В комнате у меня есть оправленное в серебряную раму зеркало, подарок друга, знавшего толк в антиквариате. Насколько я помню, он купил зеркало на распродаже и не имел понятия о том, как оно там очутилось. Оно довольно большое — три фута в ширину и два в высоту — и стоит на боковом столике слева от моего рабочего места. Рама плоская, около трех дюймов шириной, старинная, настолько старинная, что на ней нет ни клейма, ни другого знака, дающего возможность определить, когда она сделана. Отражательная способность венецианского стекла великолепна и, представляется мне, присуща лишь изделиям старых мастеров. Когда глядишь в зеркало, создается ощущение г\убины, которой не чувствуешь в созданиях современных зеркальщиков.
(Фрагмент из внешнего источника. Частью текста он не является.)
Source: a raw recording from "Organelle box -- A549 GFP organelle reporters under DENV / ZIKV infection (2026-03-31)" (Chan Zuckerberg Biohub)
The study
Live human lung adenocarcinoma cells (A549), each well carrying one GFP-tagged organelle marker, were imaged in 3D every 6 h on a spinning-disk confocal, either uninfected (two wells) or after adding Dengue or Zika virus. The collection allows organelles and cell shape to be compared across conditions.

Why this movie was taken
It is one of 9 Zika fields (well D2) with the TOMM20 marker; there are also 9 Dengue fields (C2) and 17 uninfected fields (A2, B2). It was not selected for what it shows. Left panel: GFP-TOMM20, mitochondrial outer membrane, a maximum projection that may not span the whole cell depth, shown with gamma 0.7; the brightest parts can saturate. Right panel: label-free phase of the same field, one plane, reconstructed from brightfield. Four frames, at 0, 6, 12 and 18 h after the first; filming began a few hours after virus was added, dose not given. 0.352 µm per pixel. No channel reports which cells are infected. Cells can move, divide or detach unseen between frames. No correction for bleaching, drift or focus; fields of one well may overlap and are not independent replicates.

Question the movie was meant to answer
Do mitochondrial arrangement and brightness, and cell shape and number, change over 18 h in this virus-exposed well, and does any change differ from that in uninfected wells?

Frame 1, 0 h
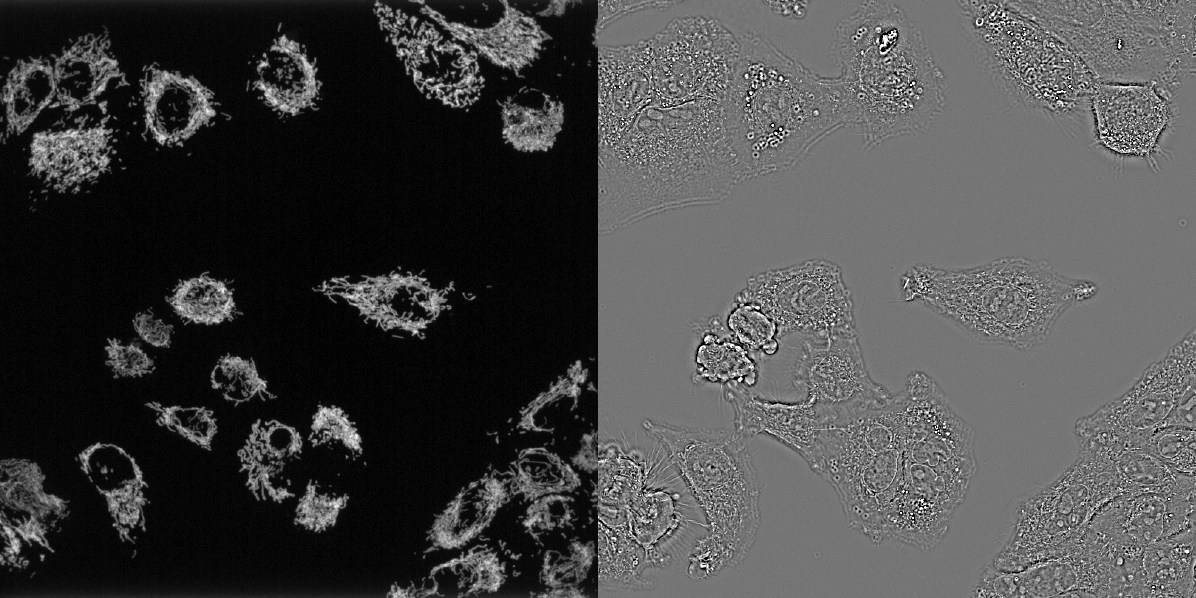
These A549 cells are lung adenocarcinoma epithelial cells that adhere in islands and still have open substrate to spread into. Their mitochondria normally form a dynamic network, shaped by fusion and fission and spread along microtubules. GFP-TOMM20 marks the outer membrane, where TOMM20 acts as a receptor for imported proteins, so it reports network shape and position but not membrane potential or respiration. Zika virus replicates on remodelled ER, which contacts mitochondria; in other work, flaviviruses have altered mitochondrial length, with the direction depending on virus and cell type. This series asks whether such changes, or cell loss, appear here.

A few hours after virus was added, most cells are spread and keep tubular mitochondria packed around dark, mitochondria-free nuclei. The isolated spindle-shaped cell extends tubules toward one pole, with only a few pieces toward the other, so its organelles are polarized. A neighbour in the upper group has shorter, more separate rods, showing that networks already vary between cells. Two small, rounded, blebby cells sit together beside the central island; they could be daughters respreading after division or cells in distress. Several upper cells contain refractile vesicles, possibly lipid droplets or vacuoles. None of this identifies infection, so this frame serves as an early post-exposure reference, not an uninfected baseline.

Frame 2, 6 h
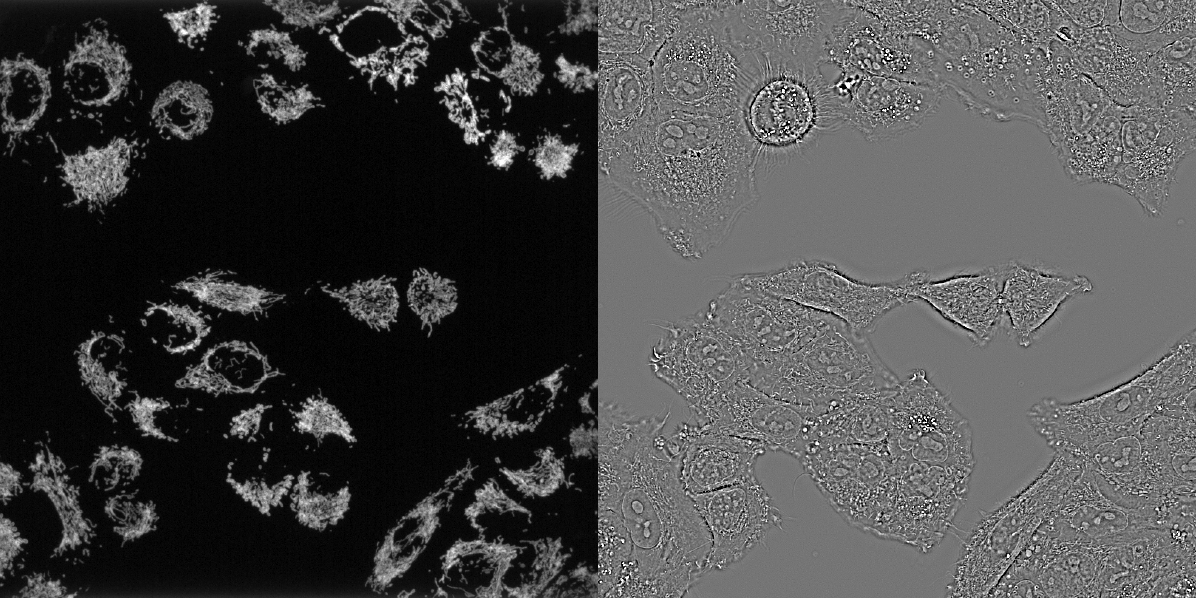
The cells keep dividing and spreading, with no sign of a wave of cell death. The isolated spindle cell has been replaced by two smaller cells that meet only at a narrow bridge with gaps on either side, most likely daughters late in separation. Each holds a compact mitochondrial network, as expected if division shared the organelles out. A second division probably happened below the central island, where one spread cell has given way to two small cells flanking a straight new border, each with its own curved network. In the upper group, a vacuolated cell has probably rounded for mitosis: a smooth sphere stands on radiating retraction fibres, which blebbing death would not readily produce. The small blebby pair has vanished and flat cells fill that side of the central island, closing its gap. This favours daughters respreading over distress, though identities are uncertain across 6 h.

Most mitochondria remain tubular and perinuclear. A few upper-right cells have shorter, thicker-looking, brighter pieces, and the large one beside the gap already carries round refractile vesicles through its thin cytoplasm. A cell with short rods was already present, so cell-to-cell variation or stress explains this as well as Zika does. Infection may simply be too early or too sparse to show.

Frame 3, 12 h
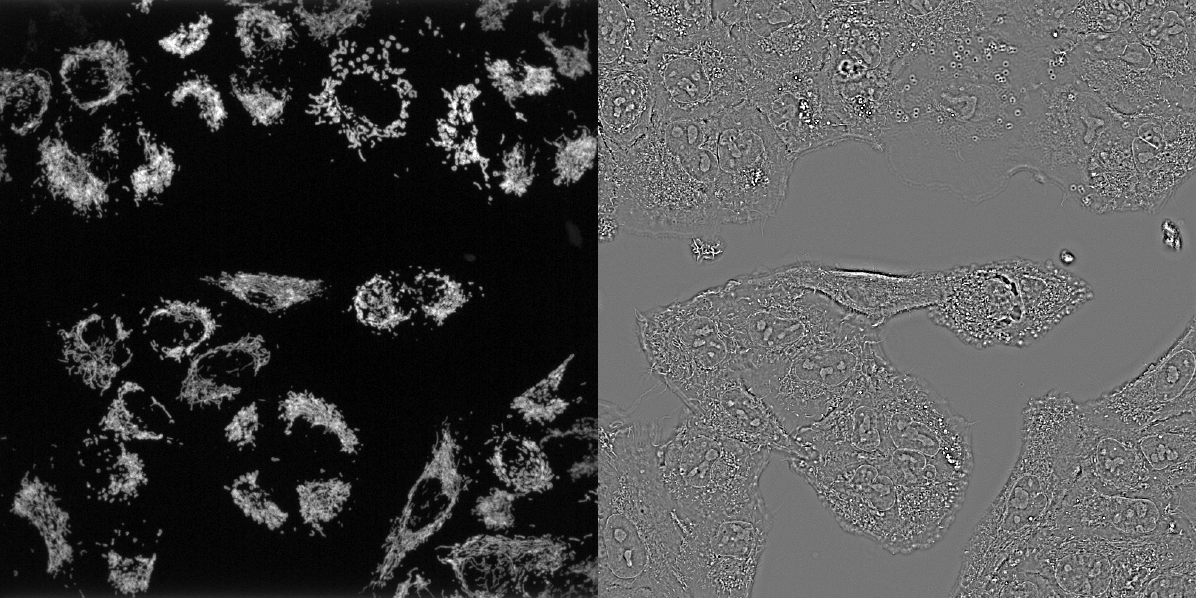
Mitochondrial form is diverging between cells. The large upper cell beside the gap has pushed its thin, ruffled lamella roughly 20–30 µm further into open substrate, and its thick tubules are breaking into separate beads and short rods around the nucleus: about 14 distinct pieces at 6 h have become about 23. Net fission would produce this; the pieces are not measurably wider than before, so swelling is not shown. Its round refractile vesicles are still scattered through the cytoplasm, many clear of any TOMM20 signal. The sister pair beside the central island, tubular at 6 h, now holds shorter pieces (about 6 rising to 24), and a dark, organelle-free crescent edges one nucleus. This fragmentation arose after their division, so it favours a later stress, perhaps infection, though uninfected cells can do the same.

The rounded sphere is gone and two crescent-shaped networks lie nearby, each beside a cluster of refractile vesicles like those of the rounded cell. They are probably its daughters, supporting mitosis. Meanwhile the central island's upper cells keep long tubules, so the response is not field-wide.

A few refractile, blebby bodies now lie in the gaps, two with faint TOMM20 signal. They are probably dying or detached cells, possibly drifted in, so some death has begun without visibly thinning the islands.

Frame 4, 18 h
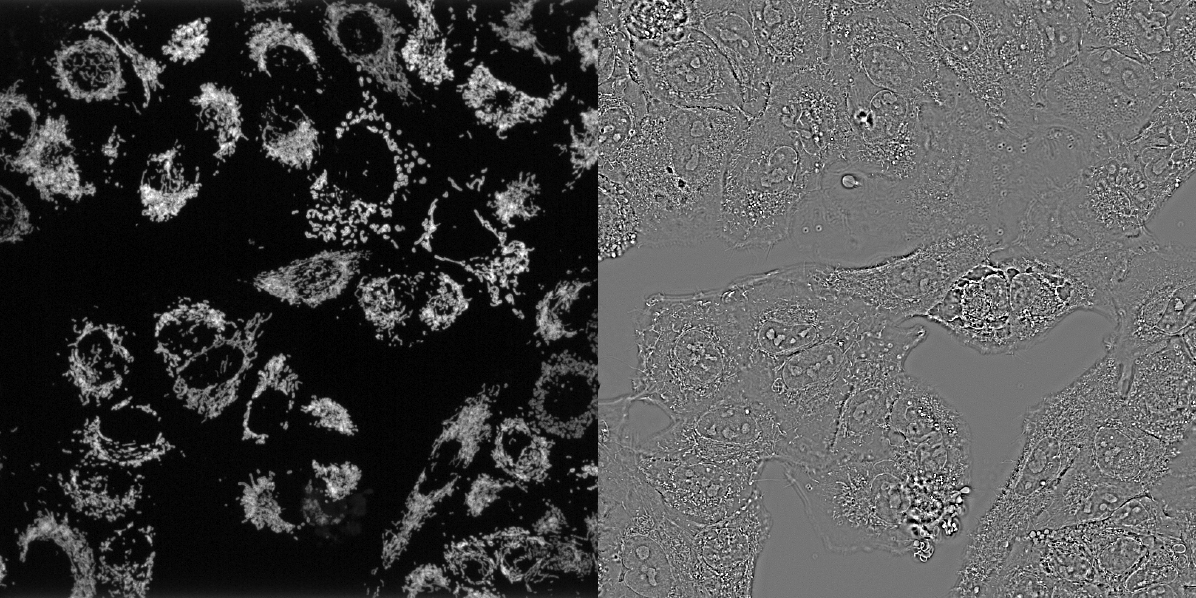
The cells are still spreading and migrating, and the islands are joining. The upper sheet has advanced across open substrate to meet the central island's spindle-shaped cell and sister pair, while the island itself stayed put, so this is cell movement rather than stage drift.

The large flattened cell leading this advance has fragmented further, from about 23 to over 50 beads and short rods around a wide, mitochondria-free nuclear region, without visible swelling. Fission outpacing fusion for hours has neither killed it nor stopped it spreading. Its neighbour instead draws some of its thick pieces into longer tubules around its nucleus, so remodelling is not one-way.

The sister pair keeps short pieces, and smooth, sharply rimmed compartments now surround its nuclei, with little or no TOMM20 signal inside. They are probably large vacuoles, although spaces opened by two rounding, contracting cells could look similar. Zika virus can cause massive cytoplasmic vacuolization in other cells (PMC7508361), and similar compartments occur at this time in two other Zika fields but were not seen in three uninfected fields. That makes this pair the strongest candidate for a viral effect, though nothing here reports infection.

A blebbing cluster with faint, diffuse TOMM20 signal sits on the central island's lower edge. It is probably a dying cell, but the four nuclei and networks there remain, so it may have drifted in. Death therefore stays local, and most other cells keep connected perinuclear networks.

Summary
A549 cells balance mitochondrial fusion and fission while they divide, adhere and migrate, and TOMM20 shows the network shape that results. At 0 h, most cells held perinuclear tubules, though shorter rods already occurred in one upper cell. By 6 h, the isolated spindle cell had probably divided into a sister pair, a cell below the central island had probably divided too, and an upper cell had rounded on retraction fibres, probably for mitosis. Two crescent-shaped networks near its site at 12 h were probably its daughters. Meanwhile, thick tubules in a large upper cell broke into beads and short rods, and the sister pair's networks shortened, suggesting net fission. The large cell fragmented further by 18 h (about 14, 23, then over 50 pieces) yet stayed spread as the upper sheet reached the central island. A neighbour gained longer tubules, so remodelling ran in different directions. By 18 h smooth, organelle-free compartments, probably vacuoles, surrounded the sister pair's nuclei. Blebby bodies appeared at 12 h and a probable dying cluster at 18 h, without visible island collapse. The stress behind these changes is unknown; infection is one possibility.

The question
Yes for change within this field; only tentatively for a difference from uninfected wells. Mitochondrial pieces per unit of mitochondrial area rose 49% over 18 h here and 44% and 29% in two other fields of this well, against 9%, 25% and −2% in three uninfected fields. Pieces of small size held 7–9% of mitochondrial area at 18 h in the Zika fields and about 7% in the uninfected ones. The excess is modest, and beaded cells also occur without virus. TOMM20 brightness does not separate the groups (+7%, +2%, +2% against +2%, 0, −3%). Mitochondria-covered area, a rough guide to growth and immigration, rose 55% here, 30–33% in the other Zika fields and 37–57% in uninfected fields, so no cell loss shows in this field. The clearest shape difference is the rimmed compartments, seen at 18 h in all three Zika fields examined and in none of the three uninfected. These fields come from one virus-exposed well and two uninfected wells, without an infection marker, so a well effect cannot be excluded and no single cell can be called infected.

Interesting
1. The large upper cell kept fragmenting from 6 to 18 h while it remained spread at the advancing front, and its pieces did not measurably widen. Zika virus has produced short rods and swollen puncta in neural cells at 24 h (PMC7785723), but altered fission may instead accompany migration or another stress. The shape change is clear; its cause is not. Membrane-potential imaging and later viral-antigen staining would separate these.

2. The probable sisters both went from tubular at 6 h to shorter pieces at 12–18 h, and both were bordered by smooth compartments at 18 h. They may have inherited a common state, perhaps infection before division, or shared local stress. The compartments could be vacuoles of swollen ER, as proposed for paraptosis-like death in Zika-infected muscle cells (PMC7508361), or spaces beside contracting cells. I am moderately confident in the parallel change, less so in the lineage and in vacuole identity. An ER marker, 3D imaging and an infection reporter would test this.

3. Round refractile vesicles were already scattered through the large cell at 6 h, remained at 12 h and looked sparser at 18 h. Many lay clear of TOMM20 signal, so they are not simply its beaded mitochondria; lipid droplets or other vacuoles are likelier. Zika infection has reduced lipid droplets in other cells (PMC7381349), but the loss here could be focus, since the phase image is one plane. Registered 3D imaging with lipid and endolysosomal dyes would identify them.

Зеркало поставлено так, что, сидя за столом, я вижу в нем отражение багряных оконных штор и больше ничего. Но вчера вечером случилась удивительная вещь. Я проработал несколько часов, превозмогая себя, время от времени цифры расчетов сливались, их словно застилало дымкой. Все чаще мне приходилось прерывать работу, протирать глаза. При этом я мимолетно глянул в зеркало. Там творилось нечто странное. Привычного отражения багряных штор не было, но зеркало туманилось, причем не его поверхность, сверкавшая, как сталь, но самая его глубина. Когда я всмотрелся, мне почудилось, что зыбкая дымка медленно вращалась то в одну, то в другую сторону, затем сгустилась в белое клубящееся облако. Картина эта выглядела так реально, что я не мог не обернуться, решив, что шторы загорелись. Но в комнате царило спокойствие — никаких звуков, кроме тиканья часов, никакого движения, кроме медленного вращения странного облака в глубине старого зеркала.
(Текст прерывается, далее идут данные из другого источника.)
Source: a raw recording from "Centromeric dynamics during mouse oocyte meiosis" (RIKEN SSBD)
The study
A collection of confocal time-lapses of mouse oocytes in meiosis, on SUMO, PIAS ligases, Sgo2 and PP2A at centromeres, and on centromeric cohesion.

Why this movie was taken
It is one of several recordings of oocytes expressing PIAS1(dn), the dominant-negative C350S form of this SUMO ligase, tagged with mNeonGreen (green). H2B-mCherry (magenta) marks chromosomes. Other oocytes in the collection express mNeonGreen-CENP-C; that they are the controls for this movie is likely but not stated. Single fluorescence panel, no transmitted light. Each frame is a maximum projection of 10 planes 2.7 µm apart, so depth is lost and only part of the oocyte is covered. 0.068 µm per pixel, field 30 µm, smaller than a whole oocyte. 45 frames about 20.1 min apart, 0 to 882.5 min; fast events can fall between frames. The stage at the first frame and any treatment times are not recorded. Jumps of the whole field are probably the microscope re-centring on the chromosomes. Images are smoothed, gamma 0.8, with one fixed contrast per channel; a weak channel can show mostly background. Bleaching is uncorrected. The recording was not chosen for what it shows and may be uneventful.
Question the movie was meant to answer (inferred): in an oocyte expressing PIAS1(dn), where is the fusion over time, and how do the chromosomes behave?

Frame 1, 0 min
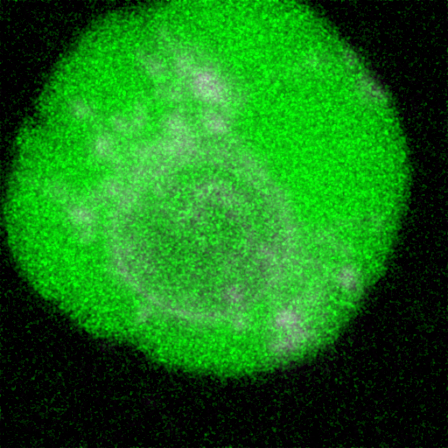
A mouse oocyte waits in prophase I with its homologues joined as bivalents inside a large nucleus, the germinal vesicle. When meiosis resumes, the envelope breaks down, the chromosomes condense and a spindle aligns them; cohesin is then cleaved along the arms in anaphase I, while Sgo2 and PP2A protect it at centromeres until meiosis II. PIAS1 is a SUMO E3 ligase, and the C350S mutant is expected to compete with the normal enzyme, so this oocyte tests where the inactive ligase goes and whether chromosome behaviour suffers.

The oocyte is most likely still arrested, with its germinal vesicle intact. The fusion fills a sharply bounded body about 27 µm across, the size of a germinal vesicle and far too small for a whole oocyte, while the surrounding cytoplasm is nearly dark; PIAS1(dn) is therefore strongly nuclear. It is depleted in a round region about 12 µm wide, probably the nucleolus, where the remaining signal may come from nucleoplasm above or below in the projection. H2B-mCherry marks a faint rim around the nucleolus and diffuse clumps elsewhere, some near the nuclear edge, so the chromatin is not yet condensed into bivalents. The rim suggests the perinucleolar chromatin typical of fully grown oocytes. No centromere-like foci of the fusion stand out against the bright nucleoplasm.

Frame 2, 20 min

Затем, по мере того, как я смотрел, дымка, или туман, или облако — как ни назови, — казалось сконцентрировалось в двух точках, расположенных неподалеку одна от другой, и я вдруг понял, вздрагивая не столько от страха, сколько от любопытства, что это — два глаза, глядящие из зеркала в комнату. Мне удалось различить очертания головы, еле видимой в тумане, — женской, судя по прическе. Лишь глаза были видны совершенно явственно, темные, горящие, полные ненависти или ужаса — трудно определить, чего именно. Никогда раньше мне не приходилось видеть глаз, полных такой напряженной, яркой жизни. Взгляд их, не задержавшись на мне, был устремлен в глубь комнаты. Я выпрямился, провел рукой по лбу, и, сделав усилие, пришел в себя: очертания головы растаяли, зеркало медленно прояснилось и в нем снова возникло отражение багряных штор.
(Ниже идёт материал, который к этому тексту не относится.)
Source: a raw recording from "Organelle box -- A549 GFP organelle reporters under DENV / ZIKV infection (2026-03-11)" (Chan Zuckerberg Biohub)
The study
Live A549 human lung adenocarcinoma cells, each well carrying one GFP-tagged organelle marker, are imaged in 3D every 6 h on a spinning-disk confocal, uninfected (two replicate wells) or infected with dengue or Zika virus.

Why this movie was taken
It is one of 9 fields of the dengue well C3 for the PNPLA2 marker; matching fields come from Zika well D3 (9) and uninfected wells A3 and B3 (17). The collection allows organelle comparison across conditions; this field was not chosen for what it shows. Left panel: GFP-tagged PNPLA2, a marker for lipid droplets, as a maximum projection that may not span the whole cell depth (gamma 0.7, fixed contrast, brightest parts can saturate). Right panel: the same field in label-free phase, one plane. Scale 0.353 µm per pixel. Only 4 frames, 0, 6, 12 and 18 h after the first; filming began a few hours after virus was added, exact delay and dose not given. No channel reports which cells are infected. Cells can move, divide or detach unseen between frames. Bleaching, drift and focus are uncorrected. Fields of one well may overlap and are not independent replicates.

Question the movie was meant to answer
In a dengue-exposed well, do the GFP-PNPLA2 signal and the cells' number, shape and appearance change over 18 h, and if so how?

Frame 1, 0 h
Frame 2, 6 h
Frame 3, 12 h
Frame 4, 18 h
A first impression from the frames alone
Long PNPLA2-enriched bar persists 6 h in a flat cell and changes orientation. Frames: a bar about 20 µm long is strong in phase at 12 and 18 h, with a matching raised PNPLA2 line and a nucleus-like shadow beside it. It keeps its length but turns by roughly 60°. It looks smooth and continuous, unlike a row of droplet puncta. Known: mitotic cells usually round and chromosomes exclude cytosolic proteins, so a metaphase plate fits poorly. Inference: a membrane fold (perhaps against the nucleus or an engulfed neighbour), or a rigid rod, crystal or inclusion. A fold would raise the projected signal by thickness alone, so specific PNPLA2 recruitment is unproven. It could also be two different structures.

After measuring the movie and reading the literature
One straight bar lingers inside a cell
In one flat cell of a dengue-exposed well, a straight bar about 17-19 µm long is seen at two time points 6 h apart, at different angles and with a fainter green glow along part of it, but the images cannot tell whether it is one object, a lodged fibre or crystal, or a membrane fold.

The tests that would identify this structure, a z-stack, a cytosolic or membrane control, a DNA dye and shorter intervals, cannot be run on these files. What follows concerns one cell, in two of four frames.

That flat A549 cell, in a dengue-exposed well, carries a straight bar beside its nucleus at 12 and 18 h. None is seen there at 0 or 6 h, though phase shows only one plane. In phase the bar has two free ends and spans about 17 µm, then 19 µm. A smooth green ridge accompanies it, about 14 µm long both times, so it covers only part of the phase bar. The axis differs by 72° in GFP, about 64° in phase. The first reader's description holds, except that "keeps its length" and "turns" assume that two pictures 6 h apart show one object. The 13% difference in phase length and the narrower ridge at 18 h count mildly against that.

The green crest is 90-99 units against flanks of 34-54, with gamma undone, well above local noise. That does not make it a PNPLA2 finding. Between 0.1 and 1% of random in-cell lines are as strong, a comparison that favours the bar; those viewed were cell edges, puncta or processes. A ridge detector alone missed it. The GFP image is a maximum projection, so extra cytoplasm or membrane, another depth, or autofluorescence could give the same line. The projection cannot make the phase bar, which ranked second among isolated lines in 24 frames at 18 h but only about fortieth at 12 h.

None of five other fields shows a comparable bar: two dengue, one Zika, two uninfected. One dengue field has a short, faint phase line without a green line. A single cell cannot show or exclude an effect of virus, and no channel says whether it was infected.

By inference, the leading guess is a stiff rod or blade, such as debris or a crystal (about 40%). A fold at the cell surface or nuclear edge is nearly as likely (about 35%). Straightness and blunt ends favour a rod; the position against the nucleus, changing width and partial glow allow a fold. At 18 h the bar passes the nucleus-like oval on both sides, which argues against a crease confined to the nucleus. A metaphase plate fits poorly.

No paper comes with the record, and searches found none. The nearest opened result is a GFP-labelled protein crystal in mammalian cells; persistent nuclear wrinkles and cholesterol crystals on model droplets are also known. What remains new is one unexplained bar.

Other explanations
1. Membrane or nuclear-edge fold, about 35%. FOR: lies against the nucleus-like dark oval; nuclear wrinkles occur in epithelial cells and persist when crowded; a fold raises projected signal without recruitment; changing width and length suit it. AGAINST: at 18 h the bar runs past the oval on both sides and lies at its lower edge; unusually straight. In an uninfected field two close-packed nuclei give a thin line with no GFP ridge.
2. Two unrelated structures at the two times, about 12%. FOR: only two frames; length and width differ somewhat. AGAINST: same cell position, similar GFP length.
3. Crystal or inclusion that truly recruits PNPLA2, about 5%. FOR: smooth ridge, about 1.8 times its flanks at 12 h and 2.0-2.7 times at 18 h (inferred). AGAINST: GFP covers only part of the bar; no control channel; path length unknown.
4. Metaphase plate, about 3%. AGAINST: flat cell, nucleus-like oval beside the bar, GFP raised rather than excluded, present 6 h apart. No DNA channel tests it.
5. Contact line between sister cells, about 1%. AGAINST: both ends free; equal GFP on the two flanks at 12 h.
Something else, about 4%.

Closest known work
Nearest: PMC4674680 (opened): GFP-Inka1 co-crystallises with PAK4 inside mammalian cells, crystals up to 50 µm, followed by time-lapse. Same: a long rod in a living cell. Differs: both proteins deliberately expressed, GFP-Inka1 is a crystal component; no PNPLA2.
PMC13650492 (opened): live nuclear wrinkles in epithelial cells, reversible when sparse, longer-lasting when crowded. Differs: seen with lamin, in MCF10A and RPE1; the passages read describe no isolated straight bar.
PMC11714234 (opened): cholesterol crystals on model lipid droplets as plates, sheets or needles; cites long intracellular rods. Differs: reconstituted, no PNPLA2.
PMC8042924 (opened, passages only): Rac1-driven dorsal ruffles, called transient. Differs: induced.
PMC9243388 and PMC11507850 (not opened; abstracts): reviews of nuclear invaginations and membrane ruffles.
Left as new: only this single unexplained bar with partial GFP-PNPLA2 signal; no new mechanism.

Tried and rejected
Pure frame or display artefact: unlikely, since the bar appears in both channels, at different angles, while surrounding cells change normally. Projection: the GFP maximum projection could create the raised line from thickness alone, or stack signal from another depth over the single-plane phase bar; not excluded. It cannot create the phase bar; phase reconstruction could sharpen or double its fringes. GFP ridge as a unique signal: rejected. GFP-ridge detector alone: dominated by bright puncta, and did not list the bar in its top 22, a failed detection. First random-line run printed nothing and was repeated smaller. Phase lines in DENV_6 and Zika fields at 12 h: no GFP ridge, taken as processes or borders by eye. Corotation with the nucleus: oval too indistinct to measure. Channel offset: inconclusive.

Скептики, безусловно, могут сказать, что я заснул над цифрами и все увиденное в зеркале было сном. Но я никогда не чувствовал себя в большей степени бодрствующим. Я не усомнился в этом даже пока смотрел в зеркало, и говорил себе, что это мое впечатление — фантазия, результат перенапряжения и бессонницы. Но почему именно в такой форме? И кто эта женщина, какие страсти обуревали ее и отражались в ее прекрасных карих глазах? Они продолжали преследовать меня и тогда, когда я уже вернулся к работе. Впервые мне не удалось полностью выполнить дневную норму, какую я себе определил. Возможно, именно потому сегодня вечером ничего необычного не случилось. Утром мне нужно рано встать во что бы то ни стало.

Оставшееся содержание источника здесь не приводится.